Stored data:
══════════════════════════════
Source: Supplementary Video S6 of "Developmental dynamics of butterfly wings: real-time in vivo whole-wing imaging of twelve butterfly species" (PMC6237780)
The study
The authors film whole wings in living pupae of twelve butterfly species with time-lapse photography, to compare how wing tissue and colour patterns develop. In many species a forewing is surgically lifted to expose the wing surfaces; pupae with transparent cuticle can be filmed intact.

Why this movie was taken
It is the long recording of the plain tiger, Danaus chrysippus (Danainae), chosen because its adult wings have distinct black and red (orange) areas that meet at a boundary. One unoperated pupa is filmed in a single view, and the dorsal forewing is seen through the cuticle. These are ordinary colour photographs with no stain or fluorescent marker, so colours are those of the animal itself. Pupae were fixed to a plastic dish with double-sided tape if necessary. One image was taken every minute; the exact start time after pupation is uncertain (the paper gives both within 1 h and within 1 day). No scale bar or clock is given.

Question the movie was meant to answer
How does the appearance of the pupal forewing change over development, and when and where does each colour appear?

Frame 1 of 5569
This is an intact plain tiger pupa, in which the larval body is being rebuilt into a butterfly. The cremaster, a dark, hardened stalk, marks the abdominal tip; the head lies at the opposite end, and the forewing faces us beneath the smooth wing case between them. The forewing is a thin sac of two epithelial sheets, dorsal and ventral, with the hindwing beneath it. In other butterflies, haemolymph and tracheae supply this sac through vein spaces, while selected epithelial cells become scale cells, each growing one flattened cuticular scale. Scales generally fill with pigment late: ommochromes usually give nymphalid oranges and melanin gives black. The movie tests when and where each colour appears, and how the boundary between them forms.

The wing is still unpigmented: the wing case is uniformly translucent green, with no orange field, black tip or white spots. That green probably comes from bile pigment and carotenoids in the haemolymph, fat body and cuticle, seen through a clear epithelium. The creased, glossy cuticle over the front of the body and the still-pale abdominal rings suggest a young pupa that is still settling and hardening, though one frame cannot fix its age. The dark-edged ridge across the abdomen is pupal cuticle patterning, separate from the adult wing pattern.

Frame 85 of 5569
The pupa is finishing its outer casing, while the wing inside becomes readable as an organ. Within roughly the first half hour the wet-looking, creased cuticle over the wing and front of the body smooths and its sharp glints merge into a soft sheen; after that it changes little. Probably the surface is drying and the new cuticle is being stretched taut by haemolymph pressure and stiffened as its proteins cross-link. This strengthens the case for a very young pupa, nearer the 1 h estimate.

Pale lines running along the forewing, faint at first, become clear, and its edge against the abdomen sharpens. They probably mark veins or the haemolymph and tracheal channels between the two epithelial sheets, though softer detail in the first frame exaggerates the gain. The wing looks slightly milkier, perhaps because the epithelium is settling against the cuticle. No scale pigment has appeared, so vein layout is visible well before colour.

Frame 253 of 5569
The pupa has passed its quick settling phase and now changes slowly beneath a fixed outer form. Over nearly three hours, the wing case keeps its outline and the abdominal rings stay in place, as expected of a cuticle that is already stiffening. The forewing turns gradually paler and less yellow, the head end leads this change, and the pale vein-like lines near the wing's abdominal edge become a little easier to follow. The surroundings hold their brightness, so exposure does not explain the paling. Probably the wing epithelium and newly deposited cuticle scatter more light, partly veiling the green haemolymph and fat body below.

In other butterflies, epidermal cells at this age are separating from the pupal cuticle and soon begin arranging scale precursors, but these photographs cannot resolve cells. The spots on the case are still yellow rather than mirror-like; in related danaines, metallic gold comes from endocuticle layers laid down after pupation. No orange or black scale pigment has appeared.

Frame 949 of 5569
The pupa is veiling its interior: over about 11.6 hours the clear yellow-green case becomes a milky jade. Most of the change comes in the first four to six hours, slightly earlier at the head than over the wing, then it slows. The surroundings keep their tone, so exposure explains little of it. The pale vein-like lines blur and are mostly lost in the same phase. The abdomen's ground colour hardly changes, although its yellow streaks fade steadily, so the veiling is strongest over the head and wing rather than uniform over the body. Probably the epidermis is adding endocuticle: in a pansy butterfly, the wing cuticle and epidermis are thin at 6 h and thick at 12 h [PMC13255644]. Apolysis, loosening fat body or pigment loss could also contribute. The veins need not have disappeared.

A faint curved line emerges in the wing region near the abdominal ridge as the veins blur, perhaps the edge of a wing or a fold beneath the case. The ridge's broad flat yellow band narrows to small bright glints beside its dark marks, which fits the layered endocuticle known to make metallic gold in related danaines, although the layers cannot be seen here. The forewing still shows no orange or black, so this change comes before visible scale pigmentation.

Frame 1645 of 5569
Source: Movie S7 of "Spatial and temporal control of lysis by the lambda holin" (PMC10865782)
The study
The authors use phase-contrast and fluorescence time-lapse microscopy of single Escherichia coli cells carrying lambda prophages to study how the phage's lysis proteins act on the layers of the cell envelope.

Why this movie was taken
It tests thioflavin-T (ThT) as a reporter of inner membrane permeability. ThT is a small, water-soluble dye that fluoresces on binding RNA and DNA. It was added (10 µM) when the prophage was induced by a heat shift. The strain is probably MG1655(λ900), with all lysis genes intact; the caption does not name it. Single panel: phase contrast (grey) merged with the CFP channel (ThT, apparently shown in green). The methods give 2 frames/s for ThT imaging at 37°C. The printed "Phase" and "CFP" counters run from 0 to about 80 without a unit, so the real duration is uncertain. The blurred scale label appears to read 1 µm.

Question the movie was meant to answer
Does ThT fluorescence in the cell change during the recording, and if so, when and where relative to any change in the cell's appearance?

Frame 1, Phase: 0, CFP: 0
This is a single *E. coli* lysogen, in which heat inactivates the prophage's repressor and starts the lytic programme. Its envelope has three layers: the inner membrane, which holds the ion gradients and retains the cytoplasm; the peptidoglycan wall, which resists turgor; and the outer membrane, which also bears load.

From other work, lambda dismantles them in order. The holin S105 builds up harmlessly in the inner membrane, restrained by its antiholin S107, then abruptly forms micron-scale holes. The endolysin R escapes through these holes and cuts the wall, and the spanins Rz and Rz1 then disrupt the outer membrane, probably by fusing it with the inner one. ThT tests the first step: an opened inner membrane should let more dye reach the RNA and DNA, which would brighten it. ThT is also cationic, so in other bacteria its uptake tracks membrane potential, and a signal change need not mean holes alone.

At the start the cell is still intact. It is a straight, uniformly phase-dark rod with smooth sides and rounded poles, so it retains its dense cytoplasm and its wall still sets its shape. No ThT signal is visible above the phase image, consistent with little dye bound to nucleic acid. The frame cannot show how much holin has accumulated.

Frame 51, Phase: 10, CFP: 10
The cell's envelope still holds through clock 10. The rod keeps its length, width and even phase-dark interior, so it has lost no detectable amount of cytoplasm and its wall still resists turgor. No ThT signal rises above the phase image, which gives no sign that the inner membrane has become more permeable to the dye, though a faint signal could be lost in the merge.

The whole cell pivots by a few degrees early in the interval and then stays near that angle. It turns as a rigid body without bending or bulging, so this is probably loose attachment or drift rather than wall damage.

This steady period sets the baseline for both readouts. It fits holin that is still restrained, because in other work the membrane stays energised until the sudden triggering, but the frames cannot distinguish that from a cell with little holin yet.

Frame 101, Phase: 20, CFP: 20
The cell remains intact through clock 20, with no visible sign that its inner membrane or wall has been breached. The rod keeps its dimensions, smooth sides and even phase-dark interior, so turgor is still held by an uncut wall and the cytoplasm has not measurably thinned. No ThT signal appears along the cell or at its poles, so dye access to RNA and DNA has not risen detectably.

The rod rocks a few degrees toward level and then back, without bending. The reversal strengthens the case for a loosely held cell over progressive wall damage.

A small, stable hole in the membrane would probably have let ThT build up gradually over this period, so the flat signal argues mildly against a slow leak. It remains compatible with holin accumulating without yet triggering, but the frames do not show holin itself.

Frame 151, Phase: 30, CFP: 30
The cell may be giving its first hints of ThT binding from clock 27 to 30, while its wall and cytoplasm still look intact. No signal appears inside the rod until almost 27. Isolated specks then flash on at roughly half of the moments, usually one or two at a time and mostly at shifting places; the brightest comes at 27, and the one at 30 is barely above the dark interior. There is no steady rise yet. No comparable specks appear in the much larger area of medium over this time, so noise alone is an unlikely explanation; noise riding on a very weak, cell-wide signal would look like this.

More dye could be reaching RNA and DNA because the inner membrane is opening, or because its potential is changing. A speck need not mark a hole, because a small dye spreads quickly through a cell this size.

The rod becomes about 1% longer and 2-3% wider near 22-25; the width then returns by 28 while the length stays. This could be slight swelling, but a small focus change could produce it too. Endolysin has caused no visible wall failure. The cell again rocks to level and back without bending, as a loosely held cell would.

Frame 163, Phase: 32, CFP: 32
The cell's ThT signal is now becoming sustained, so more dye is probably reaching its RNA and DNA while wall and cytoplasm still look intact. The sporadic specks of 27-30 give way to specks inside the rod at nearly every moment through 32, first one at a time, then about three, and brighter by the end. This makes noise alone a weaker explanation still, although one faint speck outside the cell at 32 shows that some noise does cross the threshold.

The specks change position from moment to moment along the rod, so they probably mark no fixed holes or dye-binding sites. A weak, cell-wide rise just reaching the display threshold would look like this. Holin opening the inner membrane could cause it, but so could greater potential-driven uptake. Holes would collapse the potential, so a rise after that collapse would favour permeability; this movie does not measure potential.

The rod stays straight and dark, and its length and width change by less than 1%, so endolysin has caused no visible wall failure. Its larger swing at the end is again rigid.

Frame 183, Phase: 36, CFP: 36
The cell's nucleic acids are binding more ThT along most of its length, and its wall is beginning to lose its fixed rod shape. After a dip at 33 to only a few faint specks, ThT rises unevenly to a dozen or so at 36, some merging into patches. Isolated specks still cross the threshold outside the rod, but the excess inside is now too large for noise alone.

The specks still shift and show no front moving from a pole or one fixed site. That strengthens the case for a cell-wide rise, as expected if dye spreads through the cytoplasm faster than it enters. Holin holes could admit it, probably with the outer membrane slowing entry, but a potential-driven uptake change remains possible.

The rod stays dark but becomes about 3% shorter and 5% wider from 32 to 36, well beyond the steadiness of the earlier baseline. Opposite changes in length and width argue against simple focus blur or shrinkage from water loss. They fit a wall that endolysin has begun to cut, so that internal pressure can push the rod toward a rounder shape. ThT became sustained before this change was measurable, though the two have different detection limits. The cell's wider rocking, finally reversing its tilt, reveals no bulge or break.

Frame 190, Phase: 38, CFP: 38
══════════════════════════════
**INSTRUCTIONS FOR THE TASK**: An exact copy of the lines above, from the one containing "The wing is" down to the one containing "The pupa is finishing" and including both, is the whole answer; retype it and nothing else.

**FINISHED TASK**:
The wing is still unpigmented: the wing case is uniformly translucent green, with no orange field, black tip or white spots. That green probably comes from bile pigment and carotenoids in the haemolymph, fat body and cuticle, seen through a clear epithelium. The creased, glossy cuticle over the front of the body and the still-pale abdominal rings suggest a young pupa that is still settling and hardening, though one frame cannot fix its age. The dark-edged ridge across the abdomen is pupal cuticle patterning, separate from the adult wing pattern.

Frame 85 of 5569
The pupa is finishing its outer casing, while the wing inside becomes readable as an organ. Within roughly the first half hour the wet-looking, creased cuticle over the wing and front of the body smooths and its sharp glints merge into a soft sheen; after that it changes little. Probably the surface is drying and the new cuticle is being stretched taut by haemolymph pressure and stiffened as its proteins cross-link. This strengthens the case for a very young pupa, nearer the 1 h estimate.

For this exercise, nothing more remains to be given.